» **PROBLEM TO SOLVE**:
Your answer should be one number: the count of lines below that contain "Source".

» **EXERCISE INPUT**:
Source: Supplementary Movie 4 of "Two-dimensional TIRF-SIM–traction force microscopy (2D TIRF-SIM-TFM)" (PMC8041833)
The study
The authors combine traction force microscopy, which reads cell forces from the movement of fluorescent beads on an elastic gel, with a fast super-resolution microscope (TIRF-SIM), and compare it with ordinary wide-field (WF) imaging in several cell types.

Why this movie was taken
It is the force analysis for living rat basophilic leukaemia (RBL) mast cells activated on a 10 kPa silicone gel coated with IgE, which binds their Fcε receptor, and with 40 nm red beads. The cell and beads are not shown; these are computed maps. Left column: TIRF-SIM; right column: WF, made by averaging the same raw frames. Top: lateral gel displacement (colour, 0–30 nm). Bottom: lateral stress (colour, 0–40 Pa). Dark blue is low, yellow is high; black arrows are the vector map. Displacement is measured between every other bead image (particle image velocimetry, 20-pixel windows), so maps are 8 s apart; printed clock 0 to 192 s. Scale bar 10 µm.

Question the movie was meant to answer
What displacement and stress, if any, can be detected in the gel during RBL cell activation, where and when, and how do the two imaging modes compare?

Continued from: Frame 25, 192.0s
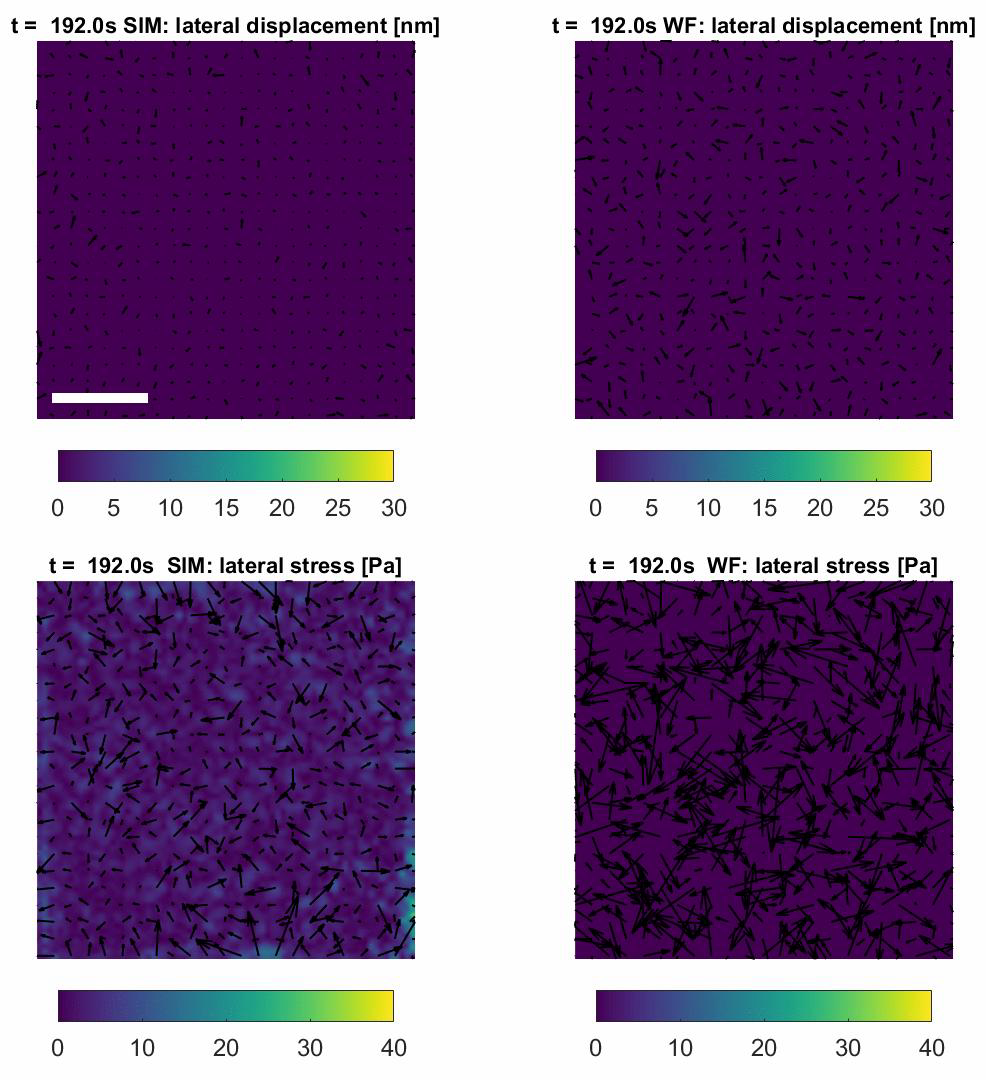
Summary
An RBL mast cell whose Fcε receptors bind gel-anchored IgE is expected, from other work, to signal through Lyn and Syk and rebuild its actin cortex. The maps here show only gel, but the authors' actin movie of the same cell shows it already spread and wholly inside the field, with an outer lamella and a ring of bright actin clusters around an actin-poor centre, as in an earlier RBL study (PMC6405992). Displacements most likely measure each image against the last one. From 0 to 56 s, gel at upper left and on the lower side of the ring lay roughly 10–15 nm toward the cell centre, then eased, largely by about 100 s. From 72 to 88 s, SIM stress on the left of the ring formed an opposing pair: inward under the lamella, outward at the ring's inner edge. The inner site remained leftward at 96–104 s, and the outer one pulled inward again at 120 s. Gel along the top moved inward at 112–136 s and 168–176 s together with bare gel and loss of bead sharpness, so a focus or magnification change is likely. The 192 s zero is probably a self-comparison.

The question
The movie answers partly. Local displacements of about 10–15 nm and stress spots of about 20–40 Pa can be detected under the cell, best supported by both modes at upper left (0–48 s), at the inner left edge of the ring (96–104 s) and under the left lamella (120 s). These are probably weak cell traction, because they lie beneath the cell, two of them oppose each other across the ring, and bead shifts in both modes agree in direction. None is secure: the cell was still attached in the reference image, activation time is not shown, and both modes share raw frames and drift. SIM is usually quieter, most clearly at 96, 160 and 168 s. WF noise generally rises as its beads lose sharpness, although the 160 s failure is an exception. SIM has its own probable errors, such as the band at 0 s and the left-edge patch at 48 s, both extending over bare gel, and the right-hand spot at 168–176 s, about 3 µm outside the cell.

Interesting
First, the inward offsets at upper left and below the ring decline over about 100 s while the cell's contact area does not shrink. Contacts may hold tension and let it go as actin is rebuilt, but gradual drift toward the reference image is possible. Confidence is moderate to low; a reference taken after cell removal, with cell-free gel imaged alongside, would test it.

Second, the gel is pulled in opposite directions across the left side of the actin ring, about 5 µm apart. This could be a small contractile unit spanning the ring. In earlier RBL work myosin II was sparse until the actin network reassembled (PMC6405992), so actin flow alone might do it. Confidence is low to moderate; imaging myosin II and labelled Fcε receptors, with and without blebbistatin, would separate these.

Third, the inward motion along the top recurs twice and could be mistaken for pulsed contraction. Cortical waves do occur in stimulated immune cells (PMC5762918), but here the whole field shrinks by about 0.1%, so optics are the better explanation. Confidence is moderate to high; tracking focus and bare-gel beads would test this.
* * *
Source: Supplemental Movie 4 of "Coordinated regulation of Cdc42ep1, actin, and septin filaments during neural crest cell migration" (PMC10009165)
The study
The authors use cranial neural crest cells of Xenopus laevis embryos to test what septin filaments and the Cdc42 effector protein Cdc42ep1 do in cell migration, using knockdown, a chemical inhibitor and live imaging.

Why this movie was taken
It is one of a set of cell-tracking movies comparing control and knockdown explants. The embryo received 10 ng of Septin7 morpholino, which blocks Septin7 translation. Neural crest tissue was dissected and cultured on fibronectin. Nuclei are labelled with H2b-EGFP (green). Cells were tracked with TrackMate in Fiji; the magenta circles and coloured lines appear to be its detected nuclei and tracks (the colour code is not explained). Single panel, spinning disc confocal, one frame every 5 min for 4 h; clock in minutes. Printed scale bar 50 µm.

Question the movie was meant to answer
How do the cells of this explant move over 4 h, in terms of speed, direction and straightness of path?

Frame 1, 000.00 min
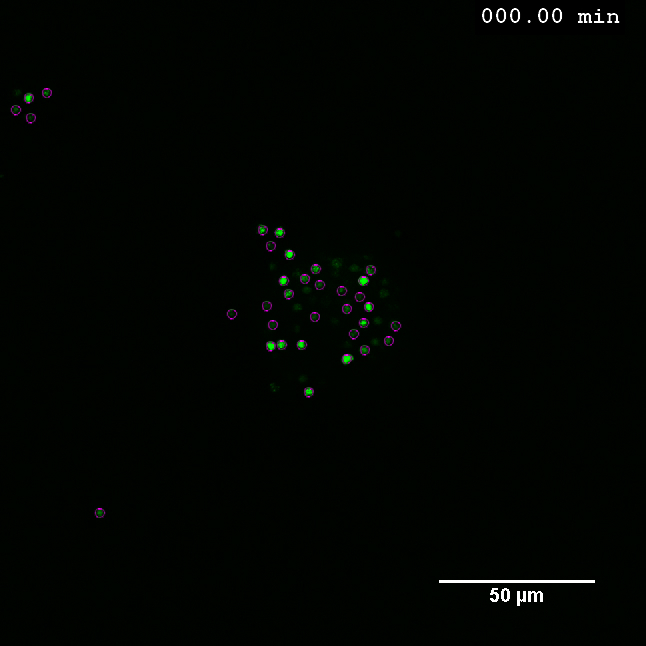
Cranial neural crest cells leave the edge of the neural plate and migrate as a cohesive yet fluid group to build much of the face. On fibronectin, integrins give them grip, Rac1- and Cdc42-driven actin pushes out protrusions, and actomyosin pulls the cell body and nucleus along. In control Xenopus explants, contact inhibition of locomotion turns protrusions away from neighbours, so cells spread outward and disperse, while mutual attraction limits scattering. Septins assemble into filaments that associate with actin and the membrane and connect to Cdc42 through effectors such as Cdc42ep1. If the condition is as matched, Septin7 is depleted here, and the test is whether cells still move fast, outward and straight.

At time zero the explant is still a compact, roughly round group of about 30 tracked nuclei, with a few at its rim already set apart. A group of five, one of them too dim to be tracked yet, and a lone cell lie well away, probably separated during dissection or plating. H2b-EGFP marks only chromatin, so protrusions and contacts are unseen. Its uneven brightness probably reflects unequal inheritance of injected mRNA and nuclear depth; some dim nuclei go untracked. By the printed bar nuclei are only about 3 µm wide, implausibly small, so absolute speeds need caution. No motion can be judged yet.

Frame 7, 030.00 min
...
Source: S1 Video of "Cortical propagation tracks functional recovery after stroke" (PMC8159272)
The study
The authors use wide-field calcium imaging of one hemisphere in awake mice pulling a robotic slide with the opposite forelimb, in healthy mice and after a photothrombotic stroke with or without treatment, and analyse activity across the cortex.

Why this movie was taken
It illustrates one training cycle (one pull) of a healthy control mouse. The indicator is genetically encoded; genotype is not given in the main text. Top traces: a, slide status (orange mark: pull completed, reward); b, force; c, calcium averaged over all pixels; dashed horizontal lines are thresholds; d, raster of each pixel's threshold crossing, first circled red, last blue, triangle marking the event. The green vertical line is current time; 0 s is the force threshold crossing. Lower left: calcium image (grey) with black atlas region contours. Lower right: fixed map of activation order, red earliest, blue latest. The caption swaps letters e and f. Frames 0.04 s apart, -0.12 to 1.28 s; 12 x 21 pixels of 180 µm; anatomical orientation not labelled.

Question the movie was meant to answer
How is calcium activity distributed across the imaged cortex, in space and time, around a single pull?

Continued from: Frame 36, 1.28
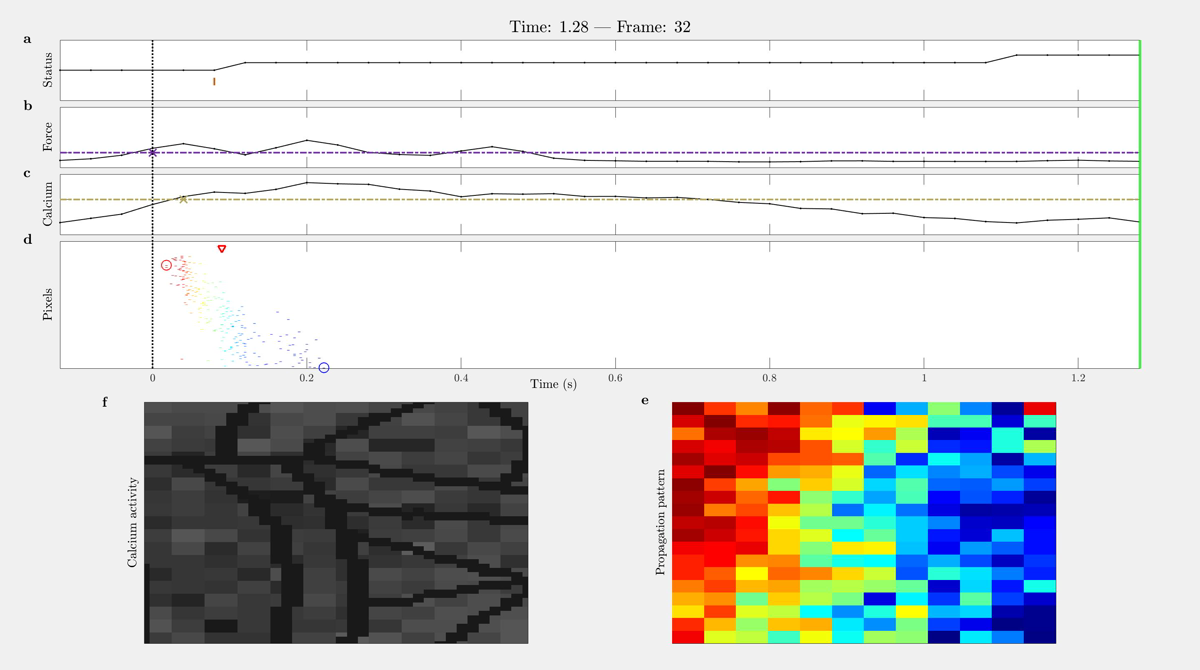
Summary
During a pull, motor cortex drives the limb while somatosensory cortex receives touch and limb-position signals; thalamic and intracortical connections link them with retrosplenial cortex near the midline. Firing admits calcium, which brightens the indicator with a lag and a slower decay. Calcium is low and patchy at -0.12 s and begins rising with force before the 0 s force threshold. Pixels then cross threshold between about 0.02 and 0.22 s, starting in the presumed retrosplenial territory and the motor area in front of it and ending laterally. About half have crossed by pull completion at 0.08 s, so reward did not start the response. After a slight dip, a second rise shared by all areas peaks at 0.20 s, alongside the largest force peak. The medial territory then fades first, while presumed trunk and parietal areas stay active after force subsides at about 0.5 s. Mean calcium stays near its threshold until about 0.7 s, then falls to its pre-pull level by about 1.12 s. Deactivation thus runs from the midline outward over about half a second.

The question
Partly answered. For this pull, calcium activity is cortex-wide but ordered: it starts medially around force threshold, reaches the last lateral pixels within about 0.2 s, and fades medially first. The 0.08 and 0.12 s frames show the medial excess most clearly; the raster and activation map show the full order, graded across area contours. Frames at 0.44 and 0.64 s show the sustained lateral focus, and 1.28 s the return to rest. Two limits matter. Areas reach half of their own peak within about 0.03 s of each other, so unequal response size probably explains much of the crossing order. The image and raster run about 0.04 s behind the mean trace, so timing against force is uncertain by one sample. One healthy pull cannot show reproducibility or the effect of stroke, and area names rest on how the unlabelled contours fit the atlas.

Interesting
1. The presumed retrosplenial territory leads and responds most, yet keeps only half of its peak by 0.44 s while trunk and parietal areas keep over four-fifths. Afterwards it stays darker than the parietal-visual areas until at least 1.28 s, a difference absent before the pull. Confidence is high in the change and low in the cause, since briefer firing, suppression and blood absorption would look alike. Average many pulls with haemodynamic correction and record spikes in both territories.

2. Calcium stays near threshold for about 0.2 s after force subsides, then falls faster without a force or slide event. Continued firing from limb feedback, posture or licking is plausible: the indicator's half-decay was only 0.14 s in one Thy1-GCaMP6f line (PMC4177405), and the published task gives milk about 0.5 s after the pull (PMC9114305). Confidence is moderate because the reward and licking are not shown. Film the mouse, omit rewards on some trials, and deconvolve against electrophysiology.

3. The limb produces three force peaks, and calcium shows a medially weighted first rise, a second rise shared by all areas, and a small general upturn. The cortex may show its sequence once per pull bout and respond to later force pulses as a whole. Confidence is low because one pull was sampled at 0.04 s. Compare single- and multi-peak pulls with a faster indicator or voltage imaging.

» **SOLUTION TO THE PROBLEM**:
3